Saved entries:
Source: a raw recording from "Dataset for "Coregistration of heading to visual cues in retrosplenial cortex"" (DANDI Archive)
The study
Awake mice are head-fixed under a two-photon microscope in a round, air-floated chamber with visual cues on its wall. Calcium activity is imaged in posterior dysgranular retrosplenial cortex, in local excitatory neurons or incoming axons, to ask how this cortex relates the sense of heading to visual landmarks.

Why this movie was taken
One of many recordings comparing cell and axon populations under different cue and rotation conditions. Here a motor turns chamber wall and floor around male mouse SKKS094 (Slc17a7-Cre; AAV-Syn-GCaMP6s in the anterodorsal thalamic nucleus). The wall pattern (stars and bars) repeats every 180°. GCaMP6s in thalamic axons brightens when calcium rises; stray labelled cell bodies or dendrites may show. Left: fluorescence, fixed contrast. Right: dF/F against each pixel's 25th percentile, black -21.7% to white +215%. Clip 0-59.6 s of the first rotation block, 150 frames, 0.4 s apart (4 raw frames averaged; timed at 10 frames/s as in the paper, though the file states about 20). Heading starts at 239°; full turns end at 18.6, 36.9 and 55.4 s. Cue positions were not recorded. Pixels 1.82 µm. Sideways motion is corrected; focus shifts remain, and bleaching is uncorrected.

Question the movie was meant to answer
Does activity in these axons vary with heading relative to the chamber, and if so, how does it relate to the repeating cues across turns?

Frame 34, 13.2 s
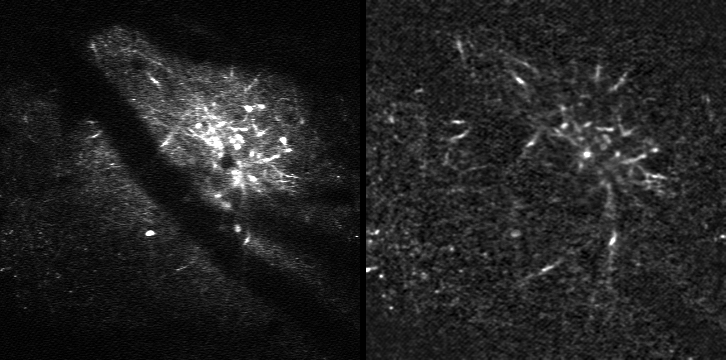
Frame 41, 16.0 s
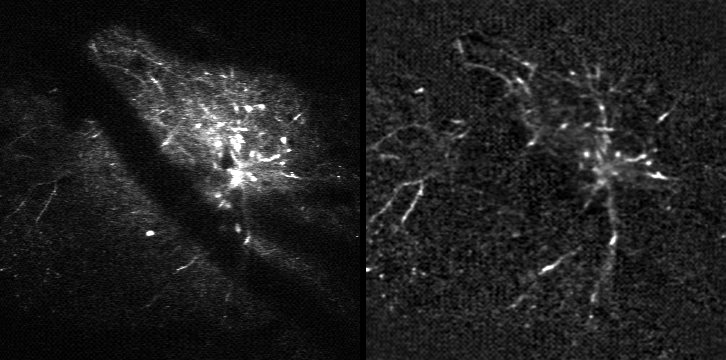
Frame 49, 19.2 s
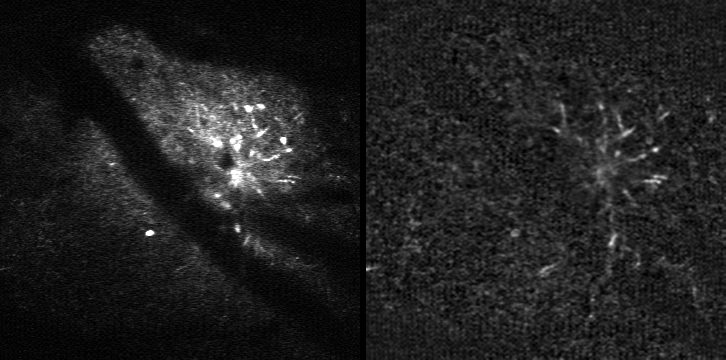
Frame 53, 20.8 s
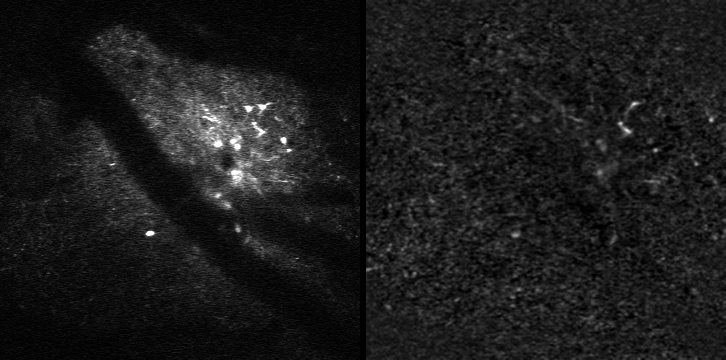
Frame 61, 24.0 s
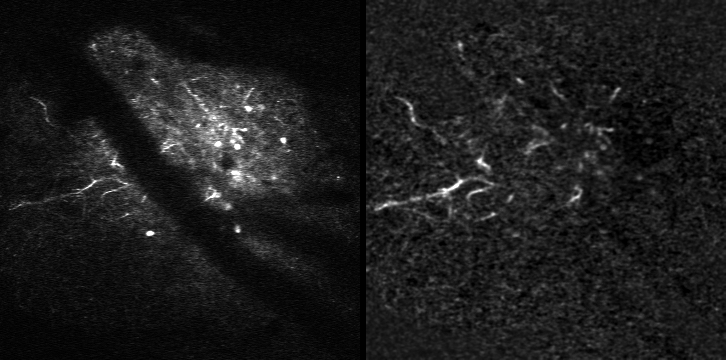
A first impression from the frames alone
The 42-44 s arbor looks like the processes active at 13-16 s, so it may be a recurring cell and not one revealed by the depth shift. The notes treat the 42.4-44.0 s arbor as newly revealed by the depth shift. In the close-ups, several of its parts sit where separate pieces lit at 13.2-13.6 s and partly at 16.0 s: an oblique segment toward the tip, a short segment at the wedge's inner edge, a node in the middle and a round spot above the dark gap. At 13-16 s the compact spot across the band was still bright, so the plane there had not yet left its early position. The simplest reading is one labelled neuron with two calcium rises. The epochs lie about 27.6-30 s apart, roughly 1.5 to 1.6 turns, so a 180° relation cannot be dismissed. Nothing comparably strong appears at the half-turn positions between them, though fragments near the same places show at 23.6-25.2 s. The position matches are by eye.

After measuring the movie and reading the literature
Half of a branching arbor lights up repeatedly
Eight of the 16 pieces of a branching structure thought to appear only after a focus shift had already lit up together in two earlier bouts, and do so again in a second recording, so they probably belong to one nerve cell; the other eight pieces do not all share this history.

The movie was taken to follow thalamic axons, but its most striking events are branching shapes resembling cut dendrites. Was the arbor of 42-44 s new, exposed by a change of focus, or seen before?

Half of it had been seen before. The map of 13.2-13.6 s fits the later arbor best at exactly zero shift. Of 16 segments, eight were lit at 13 s. Choosing them on that event alone, all eight rise again at 24 s and at 42 s, none at two control times, and all eight in a second recording of the same field. Between 19 and 39 s their traces correlate at 0.76. With the defining event left out the figure is 0.83, whereas the best eight of 16 in shuffled or displaced data never exceed 0.35. A factorisation without these masks found the same unit.

Several measurements limit the claim. All 16 segments together correlate only at 0.22. Four never join the earlier bouts and four behave in a mixed way. The 16 s rise is not a certain separate event: one segment of eight passes a strict test against the preceding decay. So there are three bouts, not two as first reported, and the '1.5-turn' spacing loses its special status.

Focus did change: the marker spot dims near 39 s. But it was bright at 13, 16 and 24 s. At 43 s the pieces lie further along their own axes, and seven of eight nearer the hub, as slices of a converging tree would in a displaced plane (inferred). Whether the four non-joining segments are another cell, or deeper parts of this one, is open; they rise earlier on average, but the second recording had its event at a bright-spot plane and cannot decide.

Averaging four raw frames and rigid registration could blur onset order and merge close events, and saturation flattens the last peak; none would create eight separated pieces that rise together at chosen times and again in another file. The 59.6 s excerpt does prevent any heading test with power. Preference for opposite headings came out non-significant (p=0.067; 0.12 with the second movie), with most passes silent.

The best explanation is one locally labelled neuron, probably an apical tuft, firing repeatedly. No soma, trunk or depth stack was available, so cell identity and dendrite are inferred. Correlated whole-tuft events are well known (PMC6974354; PMC11677229). The source paper keeps one of any ROIs correlated above 0.5, which would merge these pieces. Useful for reading this field, but ordinary biology.

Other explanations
1. Arbor newly revealed by the focus shift: rejected for the 8 group A pieces (two bouts with the marker spot at 247-253). Open for the 4 group B pieces, seen only when the spot is dim. Their mean half-rise is earlier (40.9 against 41.8 s), favouring another cell (about 65%), but at 0.4 s frames, with saturated A, one A piece rising at 40.3 s (contaminated by a neighbour, inferred) and B pieces not correlated with each other elsewhere. Group B's silence in rec_16005695 does not decide this, because the spot was bright (187-252) there at the event.
2. Chance overlap: rejected by independent selection and selection-matched nulls.
3. Focus or brightness change lighting fixed structures: unlikely (about 3%); spot steady, controls 0/8.
4. Two tightly synchronous neurons: about 15%; not excludable in one plane.
5. A branched thalamic axon: about 15-20%; no anatomy.
6. Heading or 180° tuning: not shown. Second harmonic R=0.76, p=0.067 in the main movie; R=0.58, p=0.12 with rec_16005695; first harmonic p=0.79 and 0.61. Near 130° only 1 of 3 passes in the main movie is active, near 180° 1 of 3, near 340° 2 of 3; in rec_16005695 0 of 3 near 340°.

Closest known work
Nearest: PMC6974354 (opened): GCaMP6 in V1 layer 5 tufts; branches of one neuron r=0.92, a different neuron 0.13 in its example, branch-specific events under 3%. Same: near-identical events across separated pieces. Differs: sparse reconstructed cells; here stray, unreconstructed label in RSC, r=0.70-0.83. Left as new: only that such a unit exists in this field.
PMC11677229 (opened): tufts over 100 µm in barrel cortex segmented by correlated pixels, several events per minute. Differs: area, task, intended labelling.
PMC10932540 (opened at keywords): ADN and RSC head direction by tetrodes; no dendrite imaging found. It cites Voigts and Harnett 2020 on RSC dendrites, not found by search and not read.
PMC10082791 (source, opened): ADN axons unimodal, visual axons bimodal; no such unit described in the passages read.

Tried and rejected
My first nulls compared post-hoc chosen segments with unselected shuffles; replaced by selection at 13 s only and selection-matched nulls. NMF without my masks gave one component with peaks near 13, 16, 24 and 43 s. Segments from six other events correlated only 0.05-0.10 outside their own windows; these were means over all segments, so compare with 0.22 for all 16 here, not 0.83. Strict step test for a separate 16 s event failed, 1/8. First depth-marker box missed the spot, corrected. Heading tests not significant.

- _Task directions_
Up to and including the line with "Why this movie was taken", output each line of the entries above exactly, starting from the first.

- _Solution to this exercise_
Source: a raw recording from "Dataset for "Coregistration of heading to visual cues in retrosplenial cortex"" (DANDI Archive)
The study
Awake mice are head-fixed under a two-photon microscope in a round, air-floated chamber with visual cues on its wall. Calcium activity is imaged in posterior dysgranular retrosplenial cortex, in local excitatory neurons or incoming axons, to ask how this cortex relates the sense of heading to visual landmarks.

Why this movie was taken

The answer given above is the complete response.